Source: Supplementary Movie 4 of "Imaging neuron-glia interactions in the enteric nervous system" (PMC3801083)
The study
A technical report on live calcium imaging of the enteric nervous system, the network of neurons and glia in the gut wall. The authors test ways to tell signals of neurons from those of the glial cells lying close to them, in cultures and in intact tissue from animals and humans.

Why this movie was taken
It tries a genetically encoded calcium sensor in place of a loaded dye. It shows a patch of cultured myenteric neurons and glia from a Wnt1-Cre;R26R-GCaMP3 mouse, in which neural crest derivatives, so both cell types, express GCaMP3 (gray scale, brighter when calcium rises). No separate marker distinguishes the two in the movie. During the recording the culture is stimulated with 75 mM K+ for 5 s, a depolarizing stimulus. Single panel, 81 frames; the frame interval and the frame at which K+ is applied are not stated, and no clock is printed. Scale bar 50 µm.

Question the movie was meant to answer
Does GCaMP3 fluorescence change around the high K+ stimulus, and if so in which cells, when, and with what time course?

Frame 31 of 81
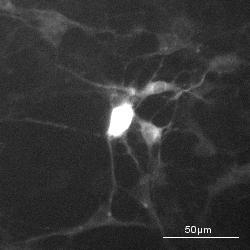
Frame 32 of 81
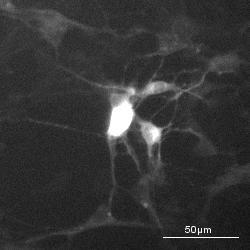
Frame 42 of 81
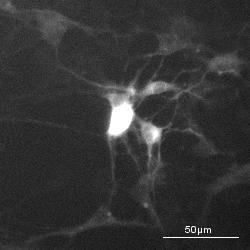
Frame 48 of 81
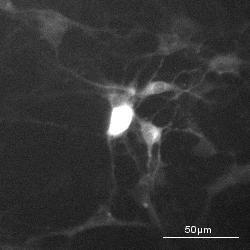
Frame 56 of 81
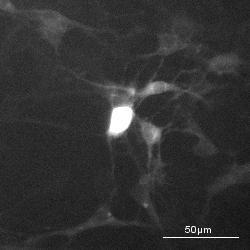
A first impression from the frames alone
The slender cell and its attached processes stay raised to the end while every other responder recovers. Seen: it rises almost together with the angular cell, yet at frame 81 it is barely dimmed and brighter than the neuron. The strip, bright spot and one outward process also persist, which supports their belonging to this cell. Inference: continued stored release, store-operated entry, weak extrusion, or a different cell type such as a small neuron or a precursor. It was almost invisible at rest, so the high signal is not due to high baseline sensor brightness alone.

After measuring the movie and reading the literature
One glial cell stays lit after potassium pulse
After a brief potassium pulse, one of four responding glial cells in a gut culture kept about three quarters of its calcium signal to the end of the movie while the others recovered, which the source paper already plots and comments on as a possible sign of disturbed calcium control or failing health.

The mechanism cannot be tested here: there is no second pulse, no removal of external calcium, no blocker and no marker of this cell. What can be tested is whether the slow recovery is real, and it is, in one of four delayed responders in a single recording. The slender body keeps 74% of its rise over the last five frames; the angular cell keeps 3%, the touching cell 7% and the far-right cell none. Matching the delay after each cell's own peak gives the same picture. The cell never saturates, does not move, and regions that do not respond return to their resting brightness, so display, drift and focus do not explain it.

The first reader's wording needs narrowing. The signal falls throughout, by about a quarter, so it recovers slowly and is not a fixed plateau. The attached structures mostly lose more than half: strip 40%, bright spot 33%, lower outward process 35% kept. The spot and some processes also rose at once with potassium, when the cell body did not. The authors' own Figures 2 and 4 show how a nerve fibre crossing a glial cell gives such mixed traces. Persistence therefore supports partial, not exclusive, ownership of these structures.

The delayed response starts in the strip, spot and bridge at frame 29, reaches the slender body at 30 and the angular body at 31, all far above noise. A body that ignores potassium and lights only after the structure beside the neuron fits a glial cell better than a small neuron. Continuing drive from the neuron is unlikely, since the slow fall does not steepen when the neuron recovers. Weak extrusion, failing health and sustained calcium entry remain open.

The finding is already in the source paper. Figure 5F to H is this recording; cell 4 falls from about 1.6 to about 1.44, the same retained fraction, and the legend attributes the slow downstroke to possibly perturbed calcium homeostasis or declining health. The nearest other paper opened reports glial activity outlasting neurons at network level in intact colon (PMC4639702).

None of the three other movies gives a clear second example, but none uses this stimulus, and the pixel test leaves a few percent of slow pixels in the ATP movie and more in the noisy DMPP movie, so uniqueness is not shown. New here are only the onset order and the retention gradient, in one cell and confounded by overlap. I score it as real and already reported.

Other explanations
A. Healthy glial sustained entry (35%, within the class above). For: capacitative entry in enteric glia is a known topic (Sarosi 1998, seen only as a reference title in PMC12478476). Against: 3 of 4 neighbours recover.
B. Weak extrusion or failing health (45%, within the class above). For: a single outlier, authors' own suggestion. Against: no morphological sign. Untested.
C. Small neuron or precursor (10%). For: some attached processes rise at f22 with potassium. Against: its body does not respond directly (+1.8 through f23-28, like the angular body at +2.4), and rises one frame after the strip. No marker.
D. Optical, focus, saturation or sensor artefact (5%). Drift, clipping, background and edge-strength checks are negative. An edge-strength measure over a region with a responding axon fell about 8% from f1-5 to the end, but the still regions largely do not.
E. Continuing transmitter drive from the neuron (5%). Against: the slender slope does not steepen when the neuron falls at f65-81; it becomes shallower.

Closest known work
PMC3801083 (opened): same cell, same trace, same comment; only the per-compartment retention and one-frame onset order are added here. PMC4639702 (passages opened): glial activity outlasting neurons, with a 20-30 s plateau or slow decay as a network average in intact Wnt1-GCaMP3 colon; differs in tissue, stimulus and scale. PMC5403822 (passages opened): delayed purinergic glial responses to neuronal activation; no slow-recovery cell in the passages. PMC12478476 (passages opened): review, glial calcium dynamics differ by region; cites Sarosi 1998, not opened. PMC8843750 (passages opened): nothing relevant in them.

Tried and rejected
Drift, saturation, background change and focus: rejected as causes. Swelling: half-max area falls from 206 to 177 px; because it is relative to a changing peak it is weak evidence. Early-component subtraction: raises strip and spot retention only to 51% and 44%, so the gradient is reduced but not removed. Continued neuronal drive: no steepening. Unmixing: one connected slender component including the strip, but patches on the clipped neuron are not trusted. Plateau search in three movies: no convincing match, but it did not exclude one in Movies 1 and 3. Searches gave nothing closer than the source.

* Directions for this task *
Take every line above carrying "system" and return it.

* Result for this task *
Source: Supplementary Movie 4 of "Imaging neuron-glia interactions in the enteric nervous system" (PMC3801083)
A technical report on live calcium imaging of the enteric nervous system, the network of neurons and glia in the gut wall. The authors test ways to tell signals of neurons from those of the glial cells lying close to them, in cultures and in intact tissue from animals and humans.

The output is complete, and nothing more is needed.